看着这个睡成大字型的小子,还穿着夜行衣呢。你知不知道杀手已经练了一夜的剑了。我摇头,这小子当然是连杀手会去练习拔剑都不知道的。
——其实不知道也是蛮好的,有些人,就必须要知道。
我拉好被子。
——大少爷小子,每晚都有人给你盖被子,是非常非常之好的啊!
四
已到杭州,离姑苏不远了。
江南好,风景旧曾谙。
日出江花红胜火,
春来江水绿如蓝。
能不忆江南。
——能不忆江南。钱塘自古繁华,烟柳画桥,绿水人家;一碧西湖水,百年歌舞醉,眼前已是大好江南了。
“江南最惧杀手魂。
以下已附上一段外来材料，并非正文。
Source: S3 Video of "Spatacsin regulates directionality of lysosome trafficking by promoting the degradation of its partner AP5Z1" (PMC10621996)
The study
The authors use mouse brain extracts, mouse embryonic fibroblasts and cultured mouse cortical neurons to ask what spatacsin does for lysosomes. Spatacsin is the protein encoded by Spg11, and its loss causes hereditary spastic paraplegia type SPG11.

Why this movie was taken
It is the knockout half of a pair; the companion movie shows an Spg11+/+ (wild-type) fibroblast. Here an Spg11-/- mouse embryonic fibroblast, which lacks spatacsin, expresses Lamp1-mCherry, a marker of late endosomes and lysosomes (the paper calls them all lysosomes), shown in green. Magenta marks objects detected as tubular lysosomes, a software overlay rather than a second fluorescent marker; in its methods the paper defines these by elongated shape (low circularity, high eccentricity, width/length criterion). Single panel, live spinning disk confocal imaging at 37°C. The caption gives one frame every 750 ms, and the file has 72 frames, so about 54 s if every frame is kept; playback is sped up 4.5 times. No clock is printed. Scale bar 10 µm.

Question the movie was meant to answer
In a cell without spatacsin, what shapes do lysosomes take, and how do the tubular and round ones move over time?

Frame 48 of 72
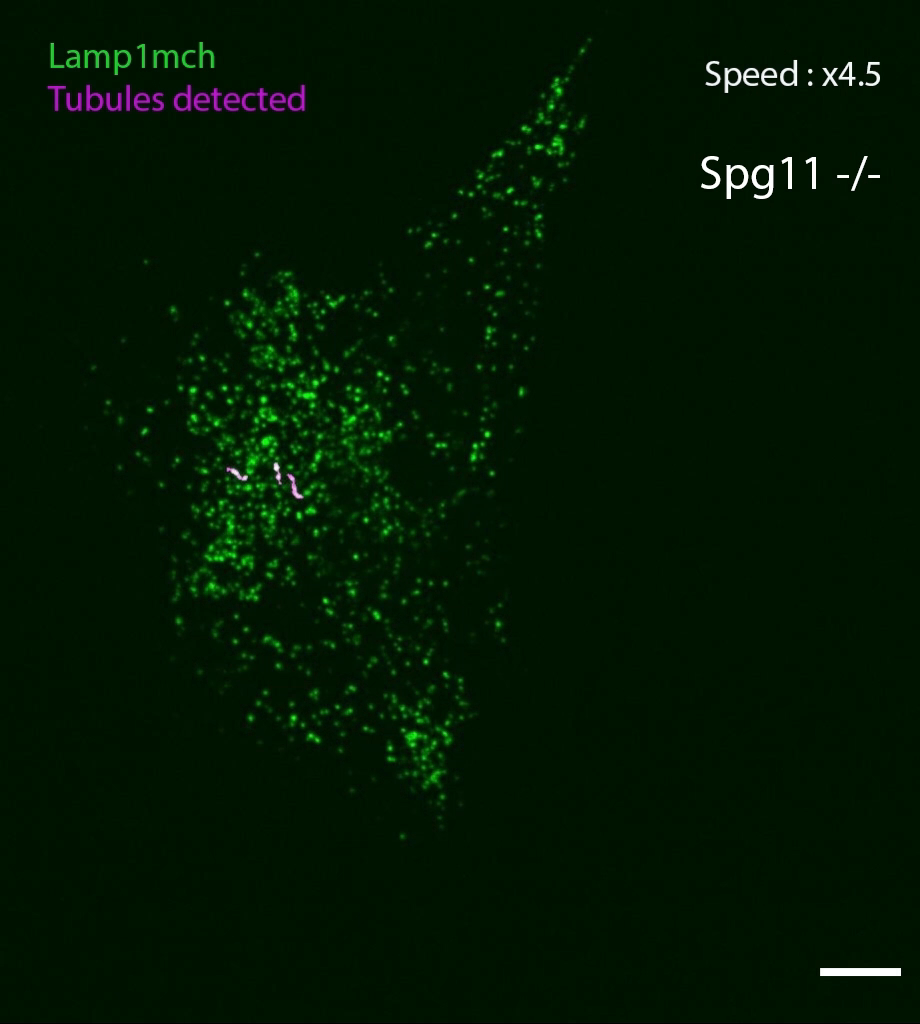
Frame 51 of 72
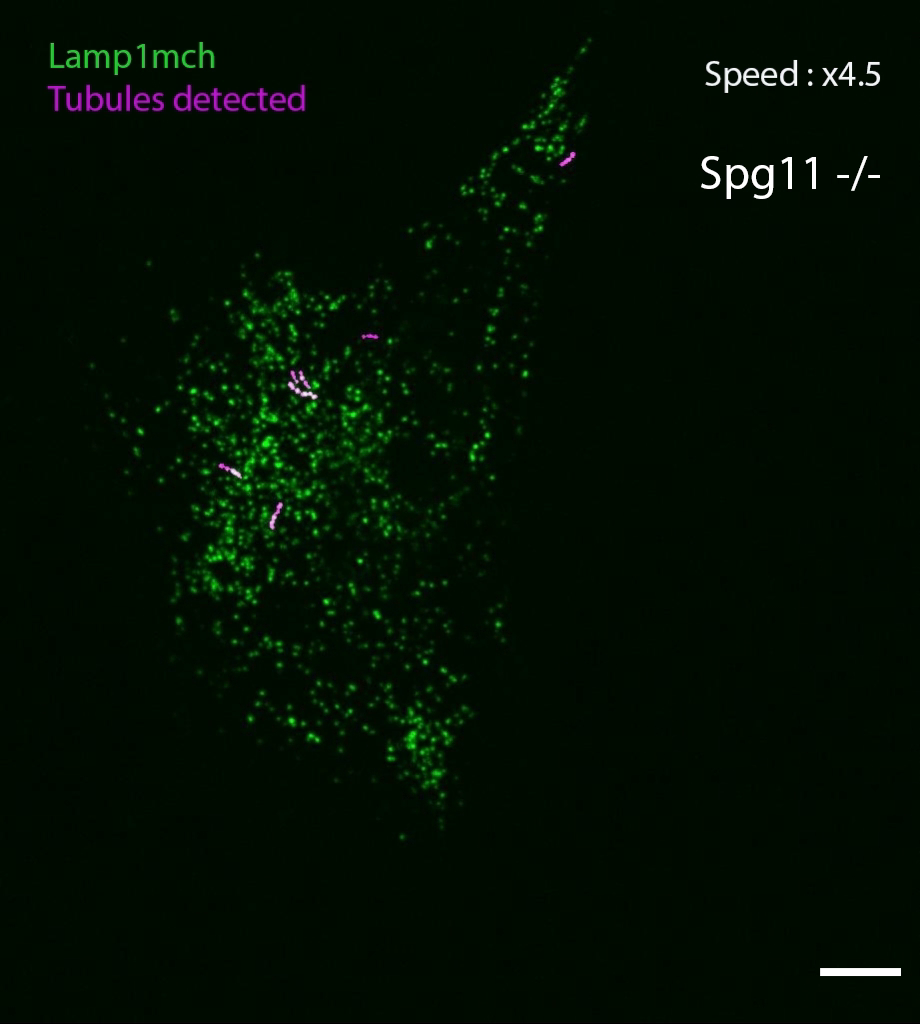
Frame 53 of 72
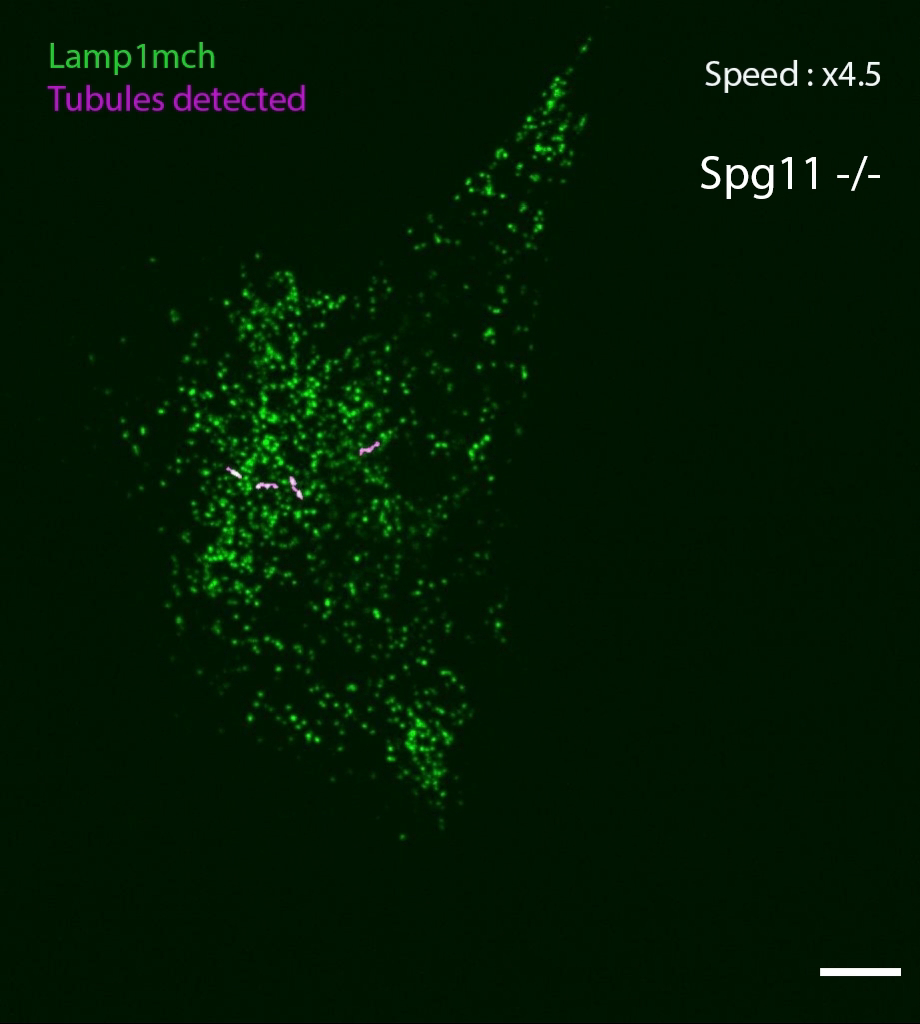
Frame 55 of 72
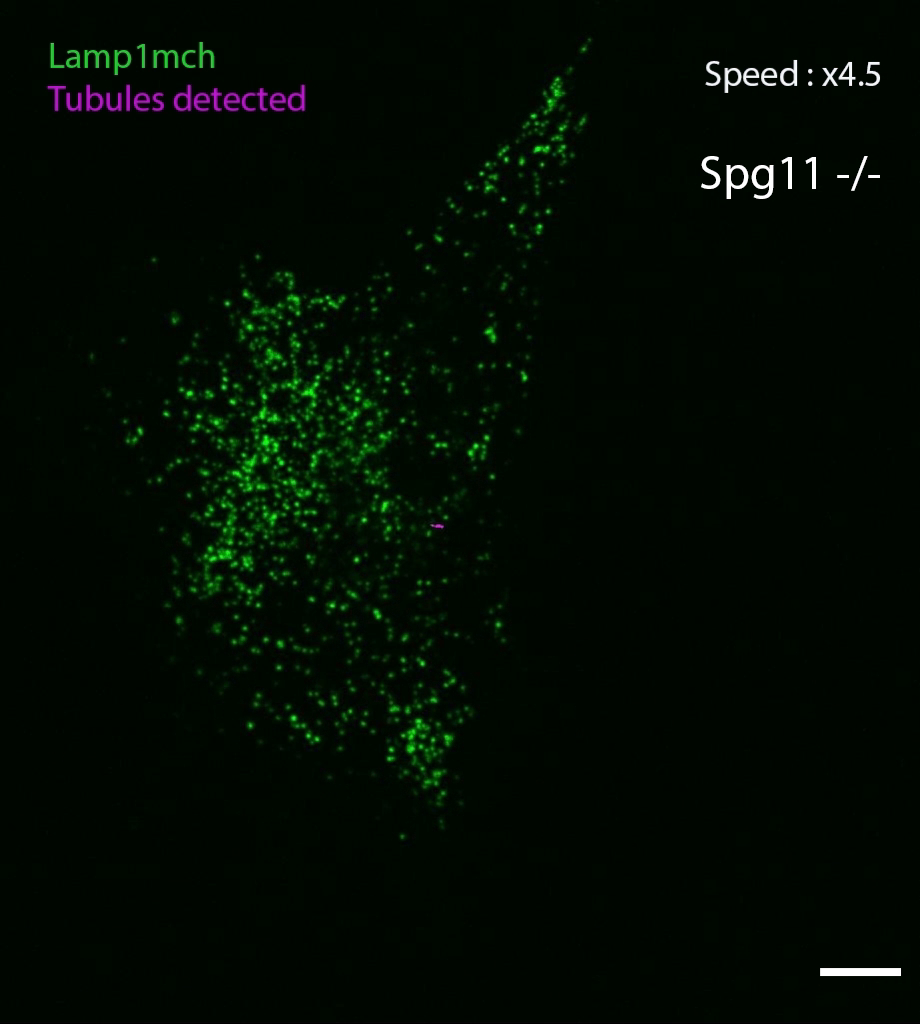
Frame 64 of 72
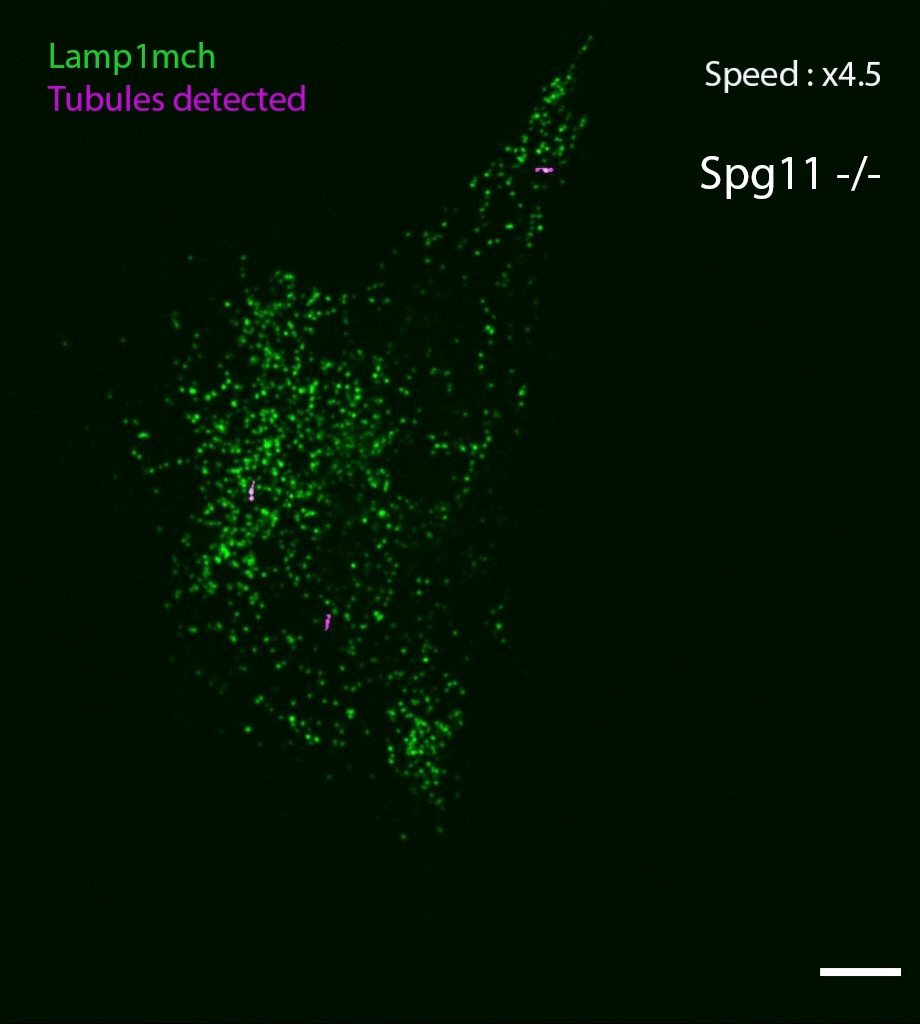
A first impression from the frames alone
One lysosome retracts its tubule into a round body, then re-extends slowly without visible scission. The notes follow one Lamp1 object throughout. It shortens from about 2.7 to 2.3 µm, folds into a lobed body, becomes a circle about 1.9 µm across at frame 55 with no signal loss and no fragment beside it, stays compact for about 4 s, then reaches 2.5-3 µm and is flagged again at frame 68. Lysosomal tubules in other cells are commonly extended by motors and resolved by scission. Here a whole tubule is taken back and drawn out again. Re-extension (about 0.5 µm in 3 s) is much slower than this lysosome's earlier outward shift (about 0.7 µm/s) or motor runs in the same cell. A possible reading, which is inference, is that without spatacsin membrane can still be pulled out but the tubule is not held or committed to scission. It is one organelle, and tilting in depth could explain part of the rounding.

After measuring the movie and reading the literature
One lysosome swaps its bright and faint ends
In a mouse cell lacking spatacsin, one elongated lysosome at the cell edge rounds up for about five seconds and lengthens again without visibly splitting, but its bright body has moved to the other end, so it is more likely an organelle reversing direction over its own tail than one tubule pulled in and pushed out.

What could not be tested comes first: there is one focal plane and one marker, so depth, microtubules, motors and membrane continuity are unknown. The event was confirmed in one lysosome.

That lysosome lies at the sparse upper-left edge of an Spg11-/- fibroblast. The first reader's sequence of shapes is there. Its long dimension falls from about 3.0 µm to 2.0 µm in frames 54-60 and returns to about 2.85 µm by the end. It is round in outline at frame 55, signal relative to a neighbour is not lost, and no fragment appears.

The reading of it changes. Along the lysosome's own axis, the inner tip of the faint tail stays still through frames 37-49 while the bright body moves toward it. After a lobed and then compact stage, the bright end continues inward and the faint part lies on the outer side; the bright spot has gone from 28% to 73% of the way along. So one tubule is not simply taken back and drawn out again. Nor is re-lengthening uniformly slow: about 0.46 µm comes in a single 0.75 s step.

I favour a connected body-and-tail lysosome that reverses direction, at about 55%. The body and tail are joined by a filled bridge before and after the event, at about two thirds of tail brightness, where two separate spots would leave almost none. Evidence on the other side: around frame 50 that test cannot decide and the compact frames were not tested; during frames 45-49 the tail is ahead of the moving body; and bright ends lead in only about two thirds of moving asymmetric lysosomes. Two lysosomes changing places, or a flip in depth, remain possible.

I then searched for other end swaps. In this movie 4 of 39 tracks were flagged, and by eye only this one holds. In the wild-type movie 5 of 64 were flagged; the two inspected are crowded and unconfirmed and three were not inspected. One against none says nothing about genotype, so a role for the missing spatacsin is untested.

The paper already states that lysosomes turn from round to tubular and back, and plots both changes in wild-type (23 pairs) and knockout (19 pairs) cells. Its authors told reviewers that losing spatacsin does not abolish these changes. Full retraction of lysosomal tubules is known elsewhere. What remains new is a swap of ends in one organelle, a small addition to a known kind of behaviour.

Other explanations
1) Two touching lysosomes changing places, about 17%. For: two lobes at f50-53; flagged swaps elsewhere were mostly crowded or touching spots; the connection test cannot discriminate at f50 and was not done for f51-60. Against: filled bridge in f37-49 and f61-72; an elongated second vesicle in contact could still fill it. 2) Constant-length tubule tilting or flipping in depth, about 15%. For: a flip would swap the ends and raise signal by about 30% when compact; single plane. Against: width sigma rises from 0.20-0.22 to 0.28 µm as length falls, and peak brightness dips at f50-53. 3) Retraction and re-extension of one tubule, the first reader's mechanism, about 12%. For: it does shorten and lengthen, and the outer extension does disappear at f33-37. Against: fixed inner tip and new growth at the opposite pole. 4) Display artefact, about 1%: the neighbour does not follow the change. 5) Spatacsin-specific failure to hold or cut the tubule is a cause laid on top of these: untested, no evidence from one organelle, and the paper plots round-tubular changes in wild-type cells too.

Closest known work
Nearest: PMC10621996 (source, opened): round-to-tubular and tubular-to-round changes in both genotypes. What is left as new: both changes in sequence in one lysosome, and the bright end swapping sides. PMC12459091 (opened at passages): lysosomal tubules extend by JIP4 and retract via RILPL1/dynactin; 'dynamic' events include those that 'retracted completely until their base'; differs in damaged lysosomes and LRRK2 overexpression. PMC4637876 (opened at passages): liposome-induced tubules in NIH3T3 cells alternate elongation and retraction. PMC4823757 (opened at passages): kinesin draws tubules from large liposomes at about 100 nm/s while small vesicles travel at about 500 nm/s. PMC8632344 (opened at passages): starved Spg11 knockout fibroblasts form fewer LAMP1 tubules. PMC6797781 (opened at passages): fewer lysosomal tubules without spatacsin; tubule fission seen occasionally.

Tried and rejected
Long-round-long scoring: the first version missed the target itself; the lower-threshold version found it but was swamped by neighbours touching and parting (11 tracks per threshold here, 13-26 in wild-type), so no rate is reported. Single-threshold length was dropped because background varies and the tail falls below threshold. A combined two-Gaussian fit and swap search returned no output and was replaced by the simpler checks. The two-spot comparison assumes point-like spots. Magenta overlay frames were left out of intensity means.

”他又是一副知道的样子,“江南,有你的相思。”
相思么?心念一动,一股别样的情绪微微漾了上来,真的有点想念了。
我浅浅一笑:“我想在杭州多留一天。”
“我知道,我知道的。嘿嘿……”
江南,是个好地方。我的心也悠闲了起来。——虽然这小子笑得很难看。
这一天,已过了大半。
“暮,你怎么还不动啊?”看来他又有大行动。
我表示不理解。
“你的相思!相思啦!”
“相思……”
“你?你是不是嫌小孩碍事?哎,暮,你何必呢,其实我都知道了。”他拍我的肩膀。
“你,又知道什么了?”
“我早就跟店小二打听清楚了。”评书又开始了,“倚霞轩的烟萝姑娘,清歌飘渺,一笑可解千愁;烟水阁的眉抚姑娘,眉心一点红痔,一舞名动江湖。”
“……”
“可最厉害的,是西月舫的幽柔!听说她总是清幽而又多愁的,如烟似雾,眉毛一皱,就可以让人飞了魂。她诗画双绝,是今年的花魁。